Papers & Publications
Momentum Approximation in Asynchronous Private Federated Learning
Abstract:
Asynchronous protocols have been shown to improve the scalability of federated learning (FL) with a massive number of clients. Meanwhile, momentum-based methods can achieve the best model quality in synchronous FL. However, naively applying momentum in asynchronous FL algorithms leads to slower convergence and degraded model performance. It is still unclear how to effectively combine these two techniques together to achieve a win-win. In this paper, we find that asynchrony introduces implicit bias to momentum updates. In order to address this problem, we propose momentum approximation that minimizes the bias by finding an optimal weighted average of all historical model updates. Momentum approximation is compatible with secure aggregation as well as differential privacy, and can be easily integrated in production FL systems with a minor communication and storage cost. We empirically demonstrate that on benchmark FL datasets, momentum approximation can achieve 1.15--4× speed up in convergence compared to existing asynchronous FL optimizers with momentum.

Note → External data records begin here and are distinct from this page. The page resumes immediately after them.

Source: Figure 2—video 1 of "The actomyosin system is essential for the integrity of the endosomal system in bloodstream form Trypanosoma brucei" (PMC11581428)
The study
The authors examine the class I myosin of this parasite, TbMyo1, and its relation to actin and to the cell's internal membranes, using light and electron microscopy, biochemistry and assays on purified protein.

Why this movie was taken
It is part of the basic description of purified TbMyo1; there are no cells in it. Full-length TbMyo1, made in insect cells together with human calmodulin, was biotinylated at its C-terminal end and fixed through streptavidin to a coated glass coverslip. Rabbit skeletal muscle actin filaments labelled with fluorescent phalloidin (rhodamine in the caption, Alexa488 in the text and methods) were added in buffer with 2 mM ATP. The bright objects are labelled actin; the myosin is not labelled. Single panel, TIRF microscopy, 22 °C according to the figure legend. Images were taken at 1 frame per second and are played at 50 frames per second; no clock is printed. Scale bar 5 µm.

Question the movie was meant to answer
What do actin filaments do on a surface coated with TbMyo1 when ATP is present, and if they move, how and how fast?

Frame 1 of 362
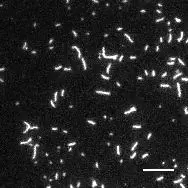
This is a cell-free gliding assay, with the motor fixed and its track free to move. TbMyo1 is a class I myosin. In other class I myosins, a single head binds actin and hydrolyses ATP, a neck stiffened by calmodulin acts as the lever, and the tail binds membrane. Here the biotin–streptavidin link at the C-terminus replaces the membrane anchor, probably leaving many heads free to reach actin in random orientations. Each actin filament is polar, so heads pulling on it should add up to a push along its own axis. Most known myosins walk toward the barbed end, which makes filaments glide pointed end first. The test is whether TbMyo1 moves actin with 2 mM ATP present, and how fast and smoothly.

At this moment the filaments are held at the surface: dozens appear sharp along their whole length within the thin TIRF layer. Most are straight rods of about 0.5–2 µm, with a few longer, bent or touching, and they point in all directions, so neither flow nor neighbours have aligned them. Phalloidin stabilises them, so growth or shrinkage is unlikely to mimic gliding. One frame cannot separate active motors from stalled heads or nonspecific sticking, nor show which end is barbed.

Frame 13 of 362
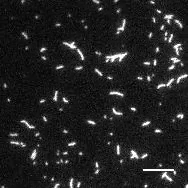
TbMyo1 is an active motor: with ATP present, the fixed heads are driving actin across the surface. A filament about 2.4 µm long near the centre has slid roughly 2 µm along its own axis, and shorter ones have moved about 1.6 µm. This file shows every fifth recorded image twice, so only 10 s have passed and the speeds are about 0.16–0.22 µm/s. Neighbours travel in different directions, and one overlapping pair has slid apart in opposite directions, so neither flow nor drift explains it. Each filament probably follows its own polarity, because randomly oriented heads can produce useful force only along one direction of the actin.

Paths curve where a leading part bends and the rest follows, as in the long filament at one edge, probably as successive heads capture and steer its free tip. Some filaments, including several of about 1 µm, have not moved. Inactive heads or nonspecific sticking could hold them. Which end leads cannot be seen with uniform labelling.

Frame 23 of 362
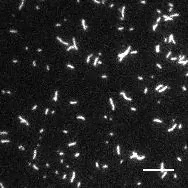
TbMyo1 keeps actin gliding continuously: filaments near the centre cover a further 1.5–2 µm in 8 s (about 0.19–0.24 µm/s), with no obvious pause or reversal. The L-shaped filament shows the mechanics best. It threads lengthwise through its own bend, so its tail now lies about where its front end was. Heads along its length probably hold it to that path, while the free front, steered by thermal bending and whichever head binds next, sets the course.

Filaments of about 1–2 µm move at similar speeds, which suggests that the heads' cycle time, more than their number, limits speed. Movers stay sharp in the TIRF layer, so enough heads probably remain bound, or rebind quickly enough, to prevent escape. Actin also joins from outside: above the centre a filament of about 1.6 µm appears whole from one image to the next and glides off, so it probably landed from solution. Crowded filaments slide apart or lie side by side while keeping separate courses.

Several filaments, some about as long as the movers, have stayed in place since the previous note. Length alone therefore does not explain their arrest; inactive, tightly bound heads or nonspecific sticking still could.

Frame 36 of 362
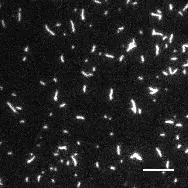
TbMyo1 keeps moving actin, and crossing filaments do little to stop it. The three touching filaments separate: two longer ones glide one way at about 0.24 µm/s while the short one leaves the opposite way. From the dense cluster near the centre, a filament about 1 µm long slides out along its axis and detaches. Fixed heads probably read the polarity of each filament separately; breakage is possible in the second case, since overlap hides its ends.

Steering is clear too. A filament about 1 µm long turns by roughly 90° as it advances about 3 µm. The bent filament has moved about one body length, its tail reaching the former position of its front, and now runs beside or over a short stationary one.

Speeds span about 0.14–0.3 µm/s, wider than in the earlier intervals. One of the slowest is about 2 µm and one of the fastest under 1 µm, so local drag from inactive heads may contribute. Several stationary filaments have not released.

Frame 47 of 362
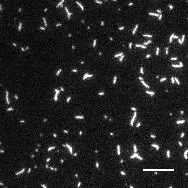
TbMyo1 heads keep pulling overlapped actin apart, and the directions of travel show that these objects were bundles of separate filaments. The densest cluster resolves into three: one glides out lengthwise, one leaves roughly at right angles to it, and a short one stays near the starting point. An apparent single rod near the centre also splits, into pieces of about 1.3 and 1 µm that leave from its opposite ends, one of them turning aside at once. Fragments of one filament share polarity and should follow the same heading, so two overlapping filaments of opposite polarity are more likely than breakage.

Moving and arrested actin can share a site. From the bent, stationary assembly near the scale bar, an arm about 1.5 µm long slides out while the other two stay in place. Probably the arrest acts on individual filaments, through inactive heads or sticking, rather than on a dead patch of surface.

Clear movers still cover about 0.17–0.24 µm/s.

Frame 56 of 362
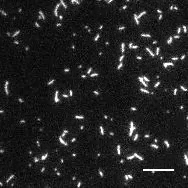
TbMyo1 heads handle each actin filament separately even where filaments meet. A filament about 1.7 µm long and a shorter one pass each other in opposite directions, at roughly 0.23 and 0.3 µm/s, without dragging one another along. A mover also slides off a motionless filament, turning steeply as fresh heads presumably catch its front, while a third glides up behind at about 0.3 µm/s. The dense cluster left of centre likewise separates into three.

Contact is not always free, though. A filament about 1 µm long approaches a stationary one at roughly 0.28 µm/s, then slows to about half that as it comes alongside. Steric contact or local drag from slow or inactive heads could do this; the frames cannot tell which.

Arrest may be reversible: one remaining arm of the assembly near the scale bar has crept out about 0.5 µm, as if its tether yielded. Several other filaments remain fixed. In this last image a filament of about 1.5 µm is suddenly present near the centre, where nothing lay before, so it has probably just landed from solution.

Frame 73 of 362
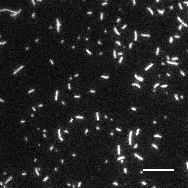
TbMyo1-driven filaments can switch between gliding and arrest, so "moving" and "stuck" are not fixed properties of a filament. The arm that had begun to creep from the assembly near the scale bar breaks free, glides at about 0.24 µm/s for some 5 s, then almost stops beside a motionless rod while its former partner stays put. The filament that had just landed near the centre glides about 2 µm in 10 s and then stays still, with no filament of its size touching it. Another, about 1.3 µm long, leaves a touching neighbour, slides some 1.5 µm and then barely creeps for the last 8 s, also alone. Contact can therefore accompany a stop but is not required. A local inactive head or sticky spot probably catches the actin, and active heads nearby may sometimes pull it loose.

Contact alone often costs little: two filaments of about 1.5 µm pass in opposite directions at roughly 0.21 and 0.28 µm/s, and a shorter one crosses a stationary filament and carries on. Several long-arrested filaments still have not moved.

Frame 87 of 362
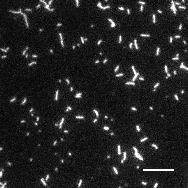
TbMyo1 keeps driving actin at about 0.2–0.24 µm/s, and encounters now reorient a filament without stopping it. A filament about 2.3 µm long near the scale bar bends as its front nears an arrested rod, then slides alongside or over it. It covers about 2.7 µm in 12 s, while the rod does not move. Heads pulling the front probably bend it, and contact may align the two, but chance capture by nearby heads could look the same.

Right of centre, a filament of about 1.6 µm glides into an overlapping cluster and crosses it at about 0.21 µm/s while another slides out of the cluster in a different direction. This again suggests that each filament follows its own polarity.

Speed is still uneven: one filament creeps steadily past a motionless short one at only about 0.13 µm/s, as expected if some heads resist. Many arrested filaments remain fixed throughout, so any release from arrest is rare or slow compared with gliding.

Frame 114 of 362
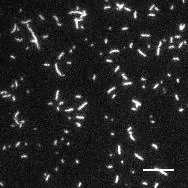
TbMyo1 keeps gliding actin without visible slowing across the field, and one arrest now ends. A filament about 1.2 µm long, almost motionless for about 15 s, begins to move and swings to a new heading, while the arrested filament beside it stays put. A single inactive head or sticky contact probably gave way to the pull of active heads; a chance encounter with a fresh head could also have tipped the balance.

Length does not prevent transport. The longest filament, over 4 µm, threads through its bend and straightens as its front advances about 4 µm, near 0.18 µm/s. Heads along it must therefore pull largely together.

Left of centre, two filaments overlap and pass in opposite directions, each at about 0.19 µm/s. The filament that slid along the arrested rod near the scale bar has cleared its end and bent away, leaving the rod in place. That weakens contact alone as a cause of arrest.

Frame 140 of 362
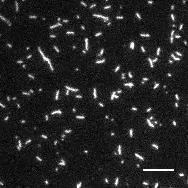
TbMyo1 still drives actin at about 0.18–0.2 µm/s, and the longest filament now shows how well its heads work together. In 22 s it advances roughly 4 µm, one body length, so its tail lies where its front was. A filament of about 2 µm to its right covers a similar distance, then its front swings by more than 45° and the rest threads round the bend, probably because newly engaged heads recapture its flexible tip.

Near the centre, a filament of about 1.5 µm advances at roughly 0.22 µm/s, meets a shorter filament coming the other way and turns steeply. It then creeps only about 0.3 µm in the last 8 s, while the shorter one leaves at near-normal speed. Collision may have deflected the longer filament, but its near-stop continues after they separate, so local inactive heads or sticking may now hold it.

Many long-arrested filaments, including the rod above the scale bar, have not moved, which rules out field drift as the source of these displacements. The held group is growing: about 50 of some 110 filaments have now kept their place for 20 s, against about 30 of 90 near the start.

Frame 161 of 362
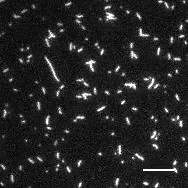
TbMyo1 still moves actin, but the longest filament meets increasing resistance. It advances about 1.3 µm in the first 7 s (near 0.19 µm/s), then only about 0.75 µm in the last 10 s (near 0.07 µm/s). Front and tail slow together and the filament grows straighter. A block at its front with heads still pushing behind should buckle it, so inactive or slow heads farther back probably hold it under tension. A filament this long samples many heads, some perhaps resisting.

Right of it, collision acts as a brief gate. A filament of about 1.3 µm stalls for some 6 s where its front meets one of about 1.5 µm, then resumes at roughly 0.18 µm/s, and the two cross. The other slows only briefly. Steric contact is likely, though local drag could contribute.

The rod near the centre looks shorter because a second filament slides along it until they overlap fully, then emerges from its other end; breakage is less likely. The rod above the scale bar stays arrested.

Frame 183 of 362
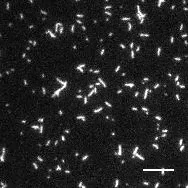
TbMyo1 frees the longest filament from its slow phase: its tail advances about 4 µm in 19 s, averaging near 0.2 µm/s with uneven steps. The drag I inferred earlier was therefore temporary, probably a few resisting heads or a sticky contact letting go. The front swings aside and then back through more than 90°, and the rest threads through a bend that stays almost fixed. Phalloidin-stabilised actin is stiff, so heads on both sides probably hold this tight curve; the front now overlaps a short filament, which obscures its tip.

Right of centre, a filament of about 1.4 µm barely moves for some 9 s, then speeds up to roughly 0.2 µm/s, another reversible hold. Elsewhere two filaments glide about 4 µm at 0.2–0.22 µm/s, so overall motor activity has not declined. One reaches the arrested rod above the scale bar without dislodging it.

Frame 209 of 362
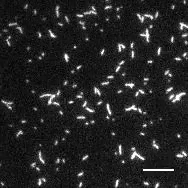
TbMyo1 keeps gliding actin at close to its earlier speed, with no sign of rundown. A filament about 1.7 µm long near the centre covers roughly 2.7 µm in 11 s, about 0.24 µm/s.

The motor pulls filaments over arrested actin without freeing it. Right of centre, a filament averages about 0.16 µm/s while turning through some 70–80°, then slides across a stationary short one. Another leaves the upper right cluster and crosses a stationary filament nearly at right angles. The heads driving the mover probably cannot pull through the obstacle, so each filament answers only to heads bound to it.

Holds remain reversible: a filament of about 1 µm barely moves for 8 s, then glides at roughly 0.2 µm/s. By contrast, the upper arm of the V-shaped pair above the scale bar slips about 0.7 µm, then stops.

The longest filament threads its tail out of the bend and straightens, then meets others. Several arms now diverge there, so I cannot tell a sharp fold from breakage or overlap.

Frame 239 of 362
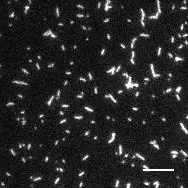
TbMyo1 keeps actin gliding at about 0.18–0.24 µm/s, and more clusters sort into separate filaments. At the folded site left of centre, a filament about 2.4 µm long slides away roughly 4.5 µm in 25 s, while a rod of about 1.7 µm stays near the junction. No piece over 4 µm emerges, and these two lengths add up to that of the longest filament, so it may have broken under opposing pulls from active and resisting heads; overlap hid the moment and an end-to-end pair cannot be excluded.

Crossing over arrested actin proves harmless: the filament crossing the stationary rod at upper right clears it and glides on at near 0.24 µm/s. A short filament then glides in from the side and meets its front, so the two together look like one sharply bent filament.

Capture and release continue together. The mobile arm of the V-shaped pair leaves its partner, which remains fixed. Right of centre, incoming filaments pile up on a long-arrested one, where inactive heads or crowding could be adding drag.

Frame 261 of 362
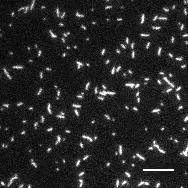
TbMyo1 clears much of the pile-up right of centre. Filaments leave along their own axes while the long-arrested rod stays, so crowding there did not form a lasting trap. One leaver, about 2 µm long, moves at roughly 0.24 µm/s and then runs into several short filaments.

One of those, about 1 µm long, had first crossed a stationary rod and kept gliding at close to 0.24 µm/s without moving it. Heads bound to each filament probably still decide its fate.

Another hold ends near the centre. A filament of about 1.6 µm, in place for about 30 s, begins to glide at roughly 0.18 µm/s with no bright neighbour touching it at release, so a resisting head or sticky contact probably let go. Nearer the scale bar, a filament of about 1.8 µm turns through roughly 90° yet keeps near 0.22 µm/s. Changing which heads hold the front can thus redirect actin without costing much speed. Motor activity shows no rundown.

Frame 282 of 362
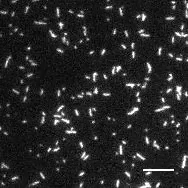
TbMyo1 still turns over steadily: a filament about 1.3 µm long near the centre passes an arrested short one and covers about 4 µm in 17 s, near 0.25 µm/s. Nearby, a filament of about 1.2 µm slides away from a touching partner that stays fixed. It averages only about 0.15 µm/s as it turns, so some of its heads may be resisting.

The tangle at the centre shows a tight turn resolving. Filaments overlap there in a loop, then one of about 1.5 µm leaves at roughly 0.24 µm/s, turns and hooks its front again, while a shorter rod stays behind. Successive heads probably steer the free tip; overlap hides who was who inside the tangle.

Below it, a filament of about 1.6 µm appears whole from one image to the next, partly over a short one, then glides at about 0.27 µm/s. It probably landed from solution and was captured by active heads within a second. The rod above the scale bar remains arrested.

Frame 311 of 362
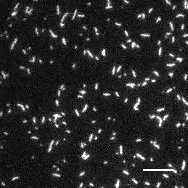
TbMyo1 again separates overlapped actin into movers and held filaments, and one mover is among the fastest so far. Right of centre, a thick rod resolves into a short arrested filament and a longer one, the recent arrival from solution, which leaves at about 0.28 µm/s for about 10 s. The mover then slows to roughly 0.1 µm/s and joins a three-armed cluster. Probably few heads resist at first, with contact or local drag acting later.

The long rod beside it was also an overlap: an arrested filament of about 1.2 µm stays. Another leaves the cluster at 0.24–0.29 µm/s, hooks through nearly 90° over one short arrested filament and reaches a second.

Above them, a short filament held for nearly 2 min is released a few seconds after another passes it, then glides at about 0.24 µm/s into the spot the passer started from. Even a very long hold is thus not always permanent. Whether the encounter helped release is uncertain, since earlier passers had not freed it.

At far left, a filament of about 2 µm advances steadily at only 0.12 µm/s, so drag can be persistent too.

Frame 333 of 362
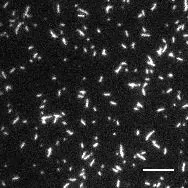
TbMyo1 dissolves the three-armed cluster right of centre completely. All three filaments leave along separate headings: two at roughly 0.19 µm/s, and the longest, about 1.9 µm, at only 0.16 µm/s as it straightens. None stays behind, so the meeting was a temporary tangle rather than a lasting trap; some resisting heads may still slow the longest one.

Nearby, two filaments pass in opposite directions, each near 0.21 µm/s, among two short arrested filaments that do not move. One mover ends up overlapping one of these. Heads evidently pull each filament by its own polarity, whatever lies alongside.

The rod left of the scale bar seems to lengthen from about 1.3 to 2.2 µm, but a second filament first forms a V with it, so overlap is more likely than growth, which phalloidin should also suppress. Left of centre, another filament glides about 4.5 µm at 0.24 µm/s into a stationary junction. The rod above the scale bar remains arrested, and movers show no rundown.

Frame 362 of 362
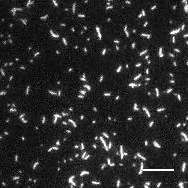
TbMyo1 is still driving actin at about 0.12–0.23 µm/s as the movie ends, so movers show no rundown over 5 min. Above the scale bar, a filament of about 1.9 µm glides roughly 5.4 µm near 0.23 µm/s and crosses an arrested rod, which stays put. Left of centre, the filament that had reached the stationary junction seems to emerge on its far side, averaging 0.18 µm/s, while the junction remains. Arrested actin is therefore passable.

A filament about 2.4 µm long appears whole from one image to the next left of the scale bar, so it almost certainly landed from solution. The heads at once slide it lengthwise at about 0.12 µm/s, later near 0.16 µm/s, as if early resistance eased.

The rod that seemed to lengthen returns to about 1.4 µm, then lengthens again after other actin reaches it, which supports overlap, not growth.

Active heads thus produce sustained axial gliding. Held actin has accumulated meanwhile: about 90 of some 150 objects have kept their place for 20 s, against about 30 of 90 near the start, probably through resisting heads or sticking. Uniform labelling still leaves the leading end unknown.

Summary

Large Concept Models: Language Modeling in a Sentence Representation Space
Abstract:
LLMs have revolutionized the field of artificial intelligence and have emerged as the de-facto tool for many tasks. The current established technology of LLMs is to process input and generate output at the token level. This is in sharp contrast to humans who operate at multiple levels of abstraction, well beyond single words, to analyze information and to generate creative content. In this paper, we present an attempt at an architecture which operates on an explicit higher-level semantic representation, which we name a concept. Concepts are language- and modality-agnostic and represent a higher level idea or action in a flow. Hence, we build a "Large Concept Model". In this study, as proof of feasibility, we assume that a concept corresponds to a sentence, and use an existing sentence embedding space, SONAR, which supports up to 200 languages in both text and speech modalities.

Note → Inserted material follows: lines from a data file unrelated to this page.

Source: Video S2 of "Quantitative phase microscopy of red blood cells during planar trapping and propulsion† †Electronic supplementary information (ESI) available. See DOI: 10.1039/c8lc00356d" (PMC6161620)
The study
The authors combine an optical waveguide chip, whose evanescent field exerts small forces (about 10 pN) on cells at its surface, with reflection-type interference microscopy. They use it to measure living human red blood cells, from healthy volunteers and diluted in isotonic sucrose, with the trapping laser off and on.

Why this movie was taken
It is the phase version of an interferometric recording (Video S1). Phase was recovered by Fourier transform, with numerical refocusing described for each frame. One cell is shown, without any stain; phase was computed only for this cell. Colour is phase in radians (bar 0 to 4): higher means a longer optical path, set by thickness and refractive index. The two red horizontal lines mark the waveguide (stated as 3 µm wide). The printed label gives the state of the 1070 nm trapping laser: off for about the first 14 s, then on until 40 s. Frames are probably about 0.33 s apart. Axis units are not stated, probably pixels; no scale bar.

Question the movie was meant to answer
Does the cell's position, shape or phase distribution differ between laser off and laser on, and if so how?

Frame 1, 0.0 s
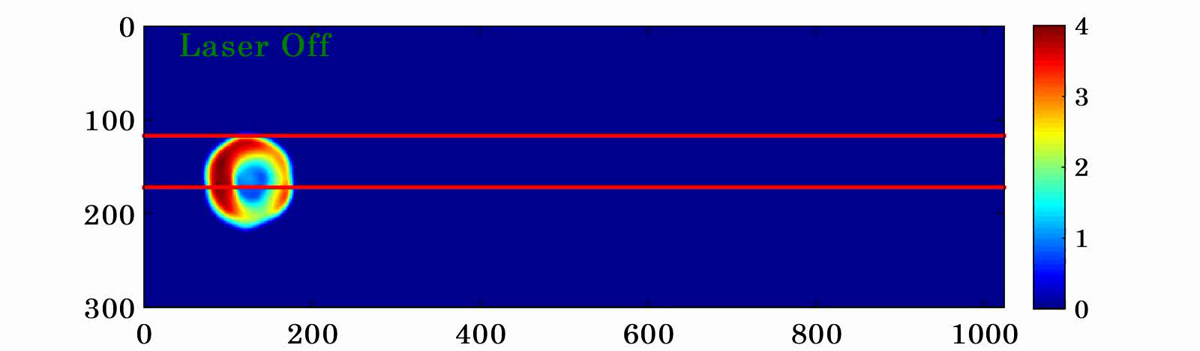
The system is a single human red blood cell, essentially a bag of concentrated haemoglobin with no nucleus or organelles. Its lipid bilayer is tied to a spectrin-actin network, and surplus membrane relative to volume lets it rest as a biconcave disc and bend under piconewton forces, as it must in capillaries. Haemoglobin raises the refractive index above that of the sucrose, so if it is evenly mixed, phase mainly maps cell thickness.

With the laser off, this cell keeps that discocyte form: a thick rim of roughly 2 to 4 rad surrounds a dimple near 1 rad. The rim is uneven, thickest on the side away from the open stretch of waveguide and thinnest on the part lying off the guide. The cell may be slightly tilted or naturally asymmetric, though residual refocusing error could contribute. Judged against the 3 µm guide, it is about 5.5 µm across, small for a typical 7 to 8 µm red cell. It straddles one guide edge, with roughly half its width outside, so nothing has yet centred it.

The experiment will test whether the evanescent field, which reaches only a fraction of a micrometre into the medium, draws the cell onto the guide, pushes it along, or deforms it.

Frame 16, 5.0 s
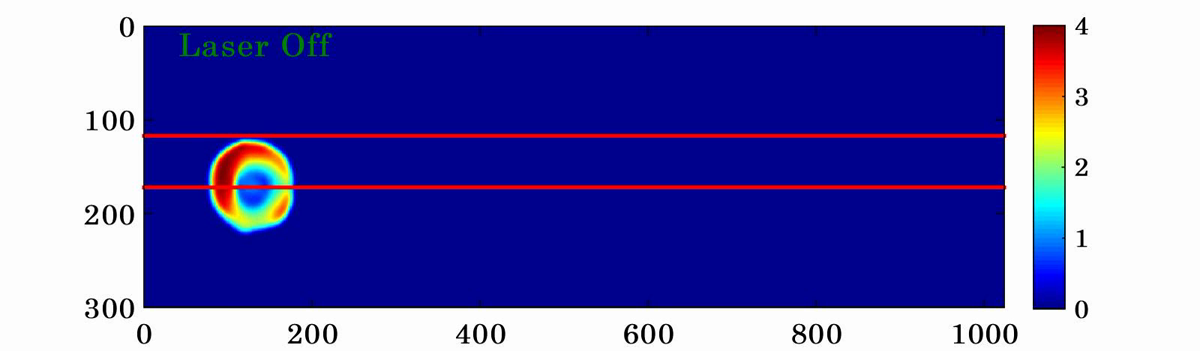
With no optical force on it, the red cell stays a discocyte and simply jitters in place, which sets the baseline for the laser. It has drifted about a quarter of a micrometre farther off the guide, so its upper margin now sits just inside the far guide edge and it still straddles the near one. Brownian motion or weak residual flow could easily do this in 5 s.

The thick crescent, the thin rim off the guide and a smaller thick patch beside it persist throughout. This favours a lasting asymmetry or tilt over frame-to-frame refocusing error, though a constant bias remains possible.

The thin off-guide margin alternates between pointed and blunter, and the dimple phase dips slightly around 3–4 s, then partly recovers. A soft spectrin-backed membrane is known to flicker thermally, with a debated ATP-dependent part. Some of this variation probably reflects flicker or small tilts, but refocusing could mimic it, so it is not a shape transition.

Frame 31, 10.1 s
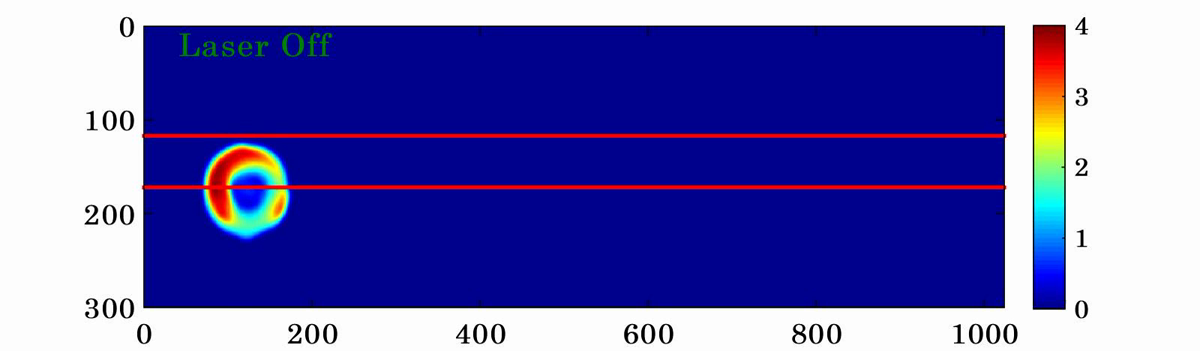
Still free of optical force, the red cell wanders without being captured, and its reversals weaken the idea of a steady current. By about 7.4 s it edges back until its upper margin meets the far guide edge, then moves away again, ending roughly 0.3 µm farther off the guide and a similar distance back along it. Brownian motion near the surface is the simplest cause, though fluctuating flow is possible.

The cell remains a discocyte of unchanged diameter. Its dimple falls from about 0.9 to 0.6–0.7 rad by 7.4 s and mostly stays low, and the off-guide rim ends thinner, with a blunt point. A deeper dimple or small tilt would fit, but phase taken from the companion interferogram (Video S1) at one fixed focus shows no such fall in the dimple. Refocusing or phase-offset drift is therefore the likelier source. The brief strengthening of the smaller thick patch near 6 s reverses, consistent with flicker. This laser-off variation must be exceeded before a later change can be credited to light.

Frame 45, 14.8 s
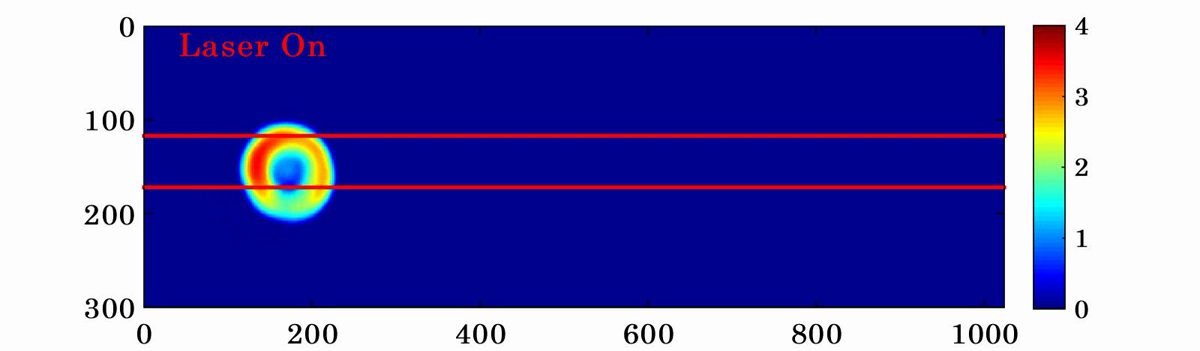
With the laser on, the evanescent field is now capturing and driving the red cell. Haemoglobin makes the cell optically denser than the sucrose, so the intensity gradient should draw it toward the guide while scattering and absorption push it along. The cell wanders slightly outward until 12.4 s, then shifts back. Between 13.1 and 14.1 s it jumps about 1 µm toward the guide axis, far beyond its earlier jitter. This sideways motion almost stops about 0.6 µm short of centre, while its advance along the guide builds to about 1.5 µm/s by 14.8 s. Neighbouring cells off the guide, visible in the companion interferogram, do not join this run, so bulk flow is an unlikely cause. The cell already advances at about 1 µm/s just before the label changes at 13.4 s, too steadily for its earlier jitter, so the label probably lags slightly.

The cell also changes form. It broadens by about 10% along the guide, its off-guide point rounds, its thick crescent thins from about 3.9 to 3.6 rad, and its dimple rises to about 1 rad. A tilted disc pulled level against the surface, or mild optical flattening, would look like this. The same rim thinning and broadening appear when the interferogram is read at one fixed focus, so refocusing alone is unlikely; the dimple level alone lies within the laser-off range.

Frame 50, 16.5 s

The Large Concept Model is trained to perform autoregressive sentence prediction in an embedding space. We explore multiple approaches, namely MSE regression, variants of diffusion-based generation, and models operating in a quantized SONAR space. These explorations are performed using 1.6B parameter models and training data in the order of 1.3T tokens. We then scale one architecture to a model size of 7B parameters and training data of about 2.7T tokens. We perform an experimental evaluation on several generative tasks, namely summarization and a new task of summary expansion. Finally, we show that our model exhibits impressive zero-shot generalization performance to many languages, outperforming existing LLMs of the same size.
HuatuoGPT-o1, Towards Medical Complex Reasoning with LLMs
Abstract:
The breakthrough of OpenAI o1 highlights the potential of enhancing reasoning to improve LLM. Yet, most research in reasoning has focused on mathematical tasks, leaving domains like medicine underexplored. The medical domain, though distinct from mathematics, also demands robust reasoning to provide reliable answers, given the high standards of healthcare. However, verifying medical reasoning is challenging, unlike those in mathematics. To address this, we propose verifiable medical problems with a medical verifier to check the correctness of model outputs. This verifiable nature enables advancements in medical reasoning through a two-stage approach: (1) using the verifier to guide the search for a complex reasoning trajectory for fine-tuning LLMs, (2) applying reinforcement learning (RL) with verifier-based rewards to enhance complex reasoning further. Finally, we introduce HuatuoGPT-o1, a medical LLM capable of complex reasoning, which outperforms general and medical-specific baselines using only 40K verifiable problems. Experiments show complex reasoning improves medical problem-solving and benefits more from RL. We hope our approach inspires advancements in reasoning across medical and other specialized domains.